Craft a Compelling Cover Letter:Your cover letter is your chance to tell us why you’re the perfect fit for this role. Be sure to mention specific projects or achievements that demonstrate your ability to collaborate and innovate in a team environment.
Apply Through Our Website:We encourage you to apply directly through our website. It’s the best way for us to receive your application and ensures you’re considered for the role. Plus, it’s super easy to do!

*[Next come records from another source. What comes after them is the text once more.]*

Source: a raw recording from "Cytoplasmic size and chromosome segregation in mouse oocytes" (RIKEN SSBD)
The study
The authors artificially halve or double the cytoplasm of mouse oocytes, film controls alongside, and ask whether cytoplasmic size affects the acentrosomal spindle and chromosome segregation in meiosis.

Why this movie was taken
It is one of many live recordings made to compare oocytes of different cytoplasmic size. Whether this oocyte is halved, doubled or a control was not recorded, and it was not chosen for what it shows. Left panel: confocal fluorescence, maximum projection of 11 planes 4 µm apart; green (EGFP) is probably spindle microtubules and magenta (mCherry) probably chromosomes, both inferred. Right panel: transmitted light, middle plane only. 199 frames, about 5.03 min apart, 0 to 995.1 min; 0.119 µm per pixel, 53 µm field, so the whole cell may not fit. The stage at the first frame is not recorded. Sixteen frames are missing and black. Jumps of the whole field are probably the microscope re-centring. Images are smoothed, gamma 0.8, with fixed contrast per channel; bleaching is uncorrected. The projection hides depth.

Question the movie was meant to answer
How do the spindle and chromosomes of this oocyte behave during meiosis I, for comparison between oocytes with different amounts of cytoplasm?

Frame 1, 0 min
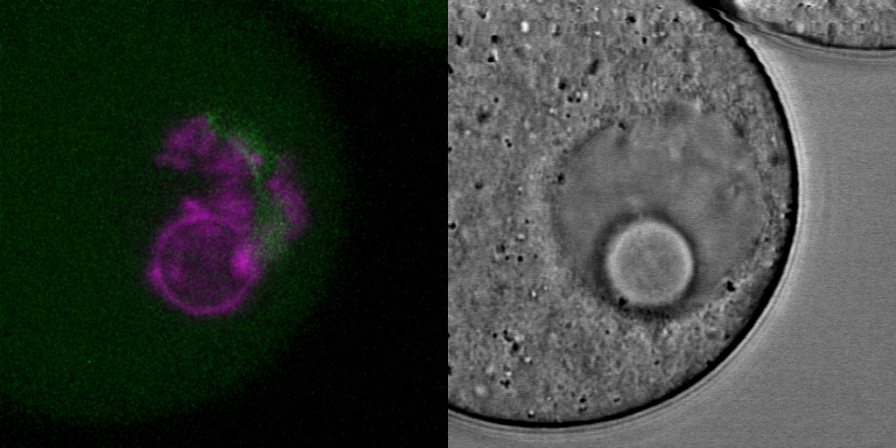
This is a fully grown mouse oocyte arrested in, or just leaving, prophase I, with a large nucleus (the germinal vesicle) holding paired homologous chromosomes. When meiosis resumes, CDK1 activity breaks down the nuclear envelope and condenses the chromosomes. Mouse oocytes lack centrioles, so many acentriolar microtubule-organizing centres (MTOCs) and chromatin-driven nucleation build a microtubule ball, which motors then sort into a bipolar spindle. Homologues normally separate after the spindle checkpoint is satisfied, and the spindle moves to the cortex so that one set leaves in a small polar body. The experiment asks whether cytoplasmic volume, which sets the supply of spindle components and dilutes nuclear factors and checkpoint signals, alters this.

Here the oocyte is probably at the edge of nuclear breakdown. The germinal vesicle, about 25 µm wide and lying off-centre near the cortex, is still a smooth, organelle-free area, and its nucleolus is intact. Chromatin (presumed mCherry) rings the nucleolus, as in transcriptionally silent, maturation-competent oocytes, and also forms clumps not yet resolved into separate bivalents. Presumed microtubules concentrate along the cortex-facing chromatin, probably from perinuclear MTOCs; projection cannot show whether they have entered the nucleus. No spindle exists yet.

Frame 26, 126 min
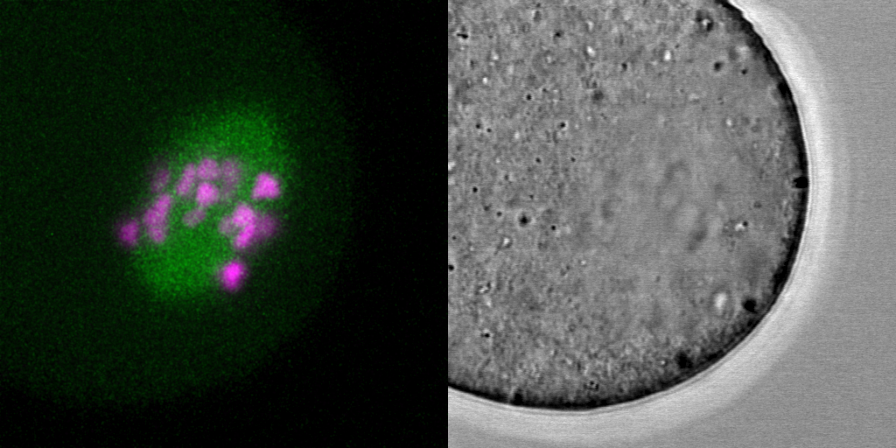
The oocyte has resumed meiosis and reached prometaphase I, and its microtubule mass is becoming bipolar. The nuclear envelope and nucleolus are still visible at 5 min but gone by 10 min, supporting the earlier reading of imminent breakdown. Chromatin has then condensed into bright clumps, one still ring-like, probably around the nucleolar remnant, with only a faint microtubule patch alongside from about 15 min. CDK1 activity probably drives both changes. The cell also bulges around the chromatin from 10 min and rounds up again between 30 and 45 min; the cause is unclear.

Microtubules then envelop the chromosomes, probably through Ran-GTP-driven nucleation and MTOC recruitment. From 40 to 85 min the mass lengthens from about 18 to 23 µm while the clumps resolve into separate bodies, presumably bivalents, spread along it and often at its edge. Motors such as kinesin-5 probably drive this extension. By 126 min most chromosomes have drawn back to mid-spindle, leaving microtubule-rich ends. This resembles the prometaphase belt known in mouse oocytes, but outliers remain and there is no metaphase plate.

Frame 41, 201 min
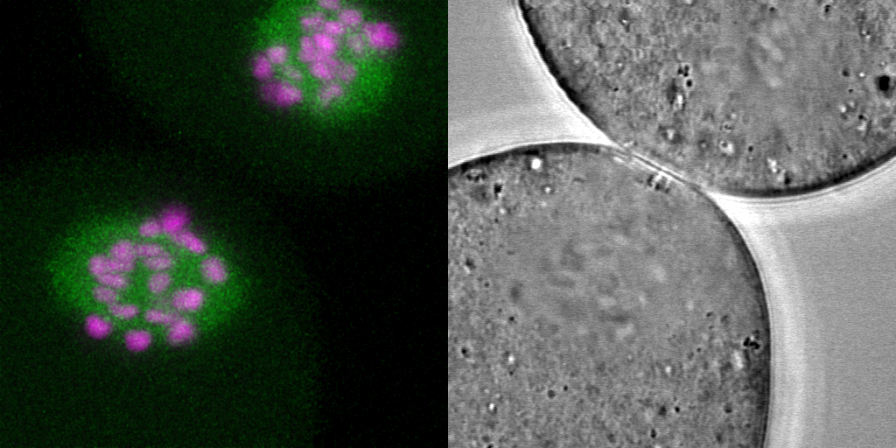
The oocyte remains in prometaphase I: it now has a recognisable bipolar spindle, but has not gathered its chromosomes into a plate. From 141 to 161 min, microtubules extend beyond the chromosomes at both ends, and several presumed bivalents lie stretched along the spindle axis. That stretch suggests opposing pulls on homologous centromeres, although kinetochores are unlabelled and attachments may be lateral or unstable. In other mouse oocytes, stable end-on attachments build up over hours, which would fit the persistently broad chromosome zone.

After 161 min the spindle does not lengthen, and the bivalents spread at least as widely, many at its edges, so the belt noted at 126 min has not tightened.

Between 176 and 201 min the spindle axis turns by well over 45°. The spindle also shifts around the cell at a similar distance from the cortex, so the whole oocyte is probably rolling; active spindle rotation may contribute. A neighbouring oocyte, pressed against this one, also has scattered chromosomes within microtubules.

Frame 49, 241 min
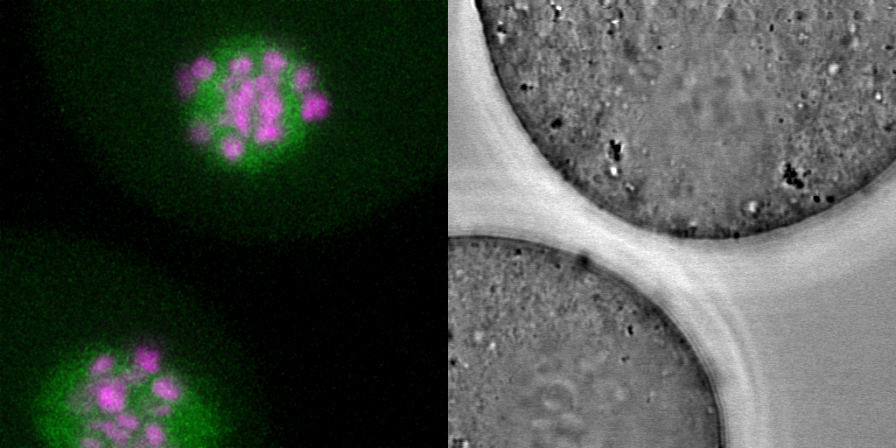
The oocyte remains in prometaphase I, with its bipolar spindle maintained but no metaphase plate. The microtubules keep their length and chromosome-poor ends. The bivalents vary in spread between frames without forming a sustained tighter belt, and at 241 min the lower part of the spindle is out of view. They are probably still being repositioned by chromosome motors and microtubule attachments that have yet to stabilise.

The neighbour, previously called scattered, shows how orientation affects this reading. At 206 min its bivalents form a band across the spindle, with microtubules on both sides. From 216 min they encircle and fill a round microtubule mass, as expected if the spindle has turned end-on to the view, so this spread need not mean lost alignment.

The two oocytes are still pressed together at 226 min but have separated by 236 min, and their formerly flattened cortices are rounded, consistent with cortical tension. The separation itself may be passive drift. Neither oocyte shows anaphase or a polar body.

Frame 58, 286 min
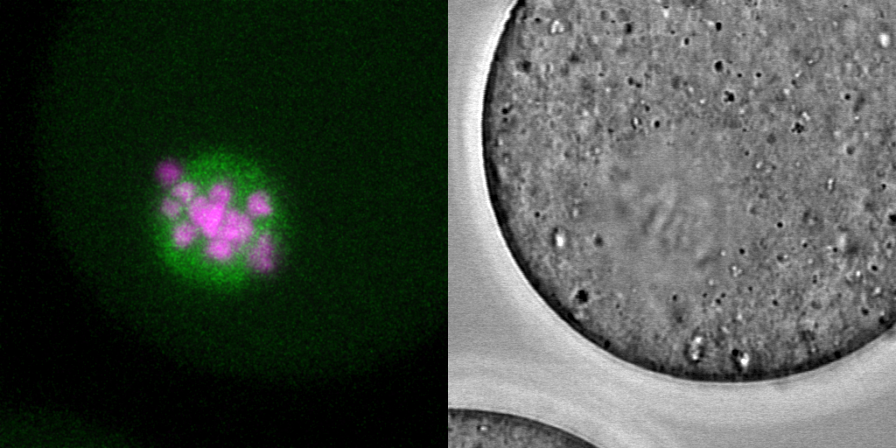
Both oocytes remain in meiosis I with no sign of anaphase or a polar body. The oocyte followed so far leaves the field, so the neighbour becomes the subject. In its last full view, at 256 min, the first oocyte has separate bivalents scattered across a rounded microtubule mass, with some at the edge. If its spindle is tilted, this overstates the disorder.

The neighbour's bivalents fill and encircle its microtubules until 271 min. By 281 min they form an oblique band, with microtubules on both sides, which persists at 286 min. The band is nearly as long as the earlier ring was wide, so the spindle has probably turned from end-on towards side view; some congression may contribute. This supports the earlier end-on reading. Transmitted light now shows parallel ridges across the band, probably bivalents lying along the spindle axis, as expected when homologues are pulled towards opposite poles. Bivalents at the band's ends and its uneven width suggest late prometaphase rather than a tight metaphase plate. Its spindle has not clearly moved closer to the cortex.

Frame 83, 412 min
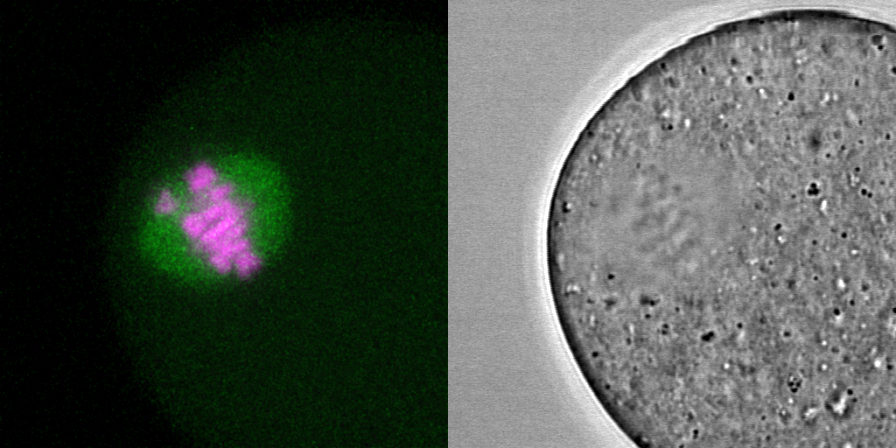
The oocyte gathers its bivalents into a near-metaphase plate but has not entered anaphase. At 307 min they are still scattered across the microtubules; by 327 min they have drawn into a narrower band, and by 352 min a compact plate crosses mid-spindle with microtubules on both sides. As the microtubule mass also lengthens from round to barrel-like, the spindle has probably turned further into side view, exaggerating the tightening. The band persists through 392 min, however, so congression probably contributes, as end-on kinetochore attachments stabilise and chromosome motors centre the bivalents.

Alignment remains imperfect: one body protrudes at the plate's edge, and from 377 min a small, dim body stands off the plate toward the cortex-facing pole in most frames, still there at 412 min. Such persistence over about 35 min makes a misaligned bivalent likely; a separated homologue cannot be excluded. Homologues otherwise show no separation, and the plate broadens slightly after 380 min.

The spindle now points one pole obliquely toward the nearby cortex, and its chromosomes lie about 12–13 µm from the projected cell edge, against 16–17 µm at 307 min. This would fit early actin-driven migration, but cell rolling makes it uncertain.

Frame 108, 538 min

How to prepare for a job interview at Aumni
✨Know Your Stuff
Make sure you brush up on your knowledge of NLP and LLMs. Be ready to discuss specific projects you've worked on, the tools you've used like TensorFlow or PyTorch, and how you've applied machine learning methods to solve real-world problems.
✨Show Your Passion
Demonstrate your enthusiasm for machine learning by sharing your independent research or any innovative projects you've undertaken. Talk about conferences you've attended or papers you've read that inspired you, showing that you're committed to continuous learning.
✨Collaboration is Key
Since this role involves working with various teams, be prepared to discuss your experience in collaborative environments. Share examples of how you've successfully partnered with business and technical teams to deploy solutions, highlighting your communication skills.
✨Think Like a Scientist
Be ready to talk about your approach to designing experiments and evaluating model performance. Discuss how you align your work with business goals and share any experiences with A/B testing or data-driven product development to showcase your analytical thinking.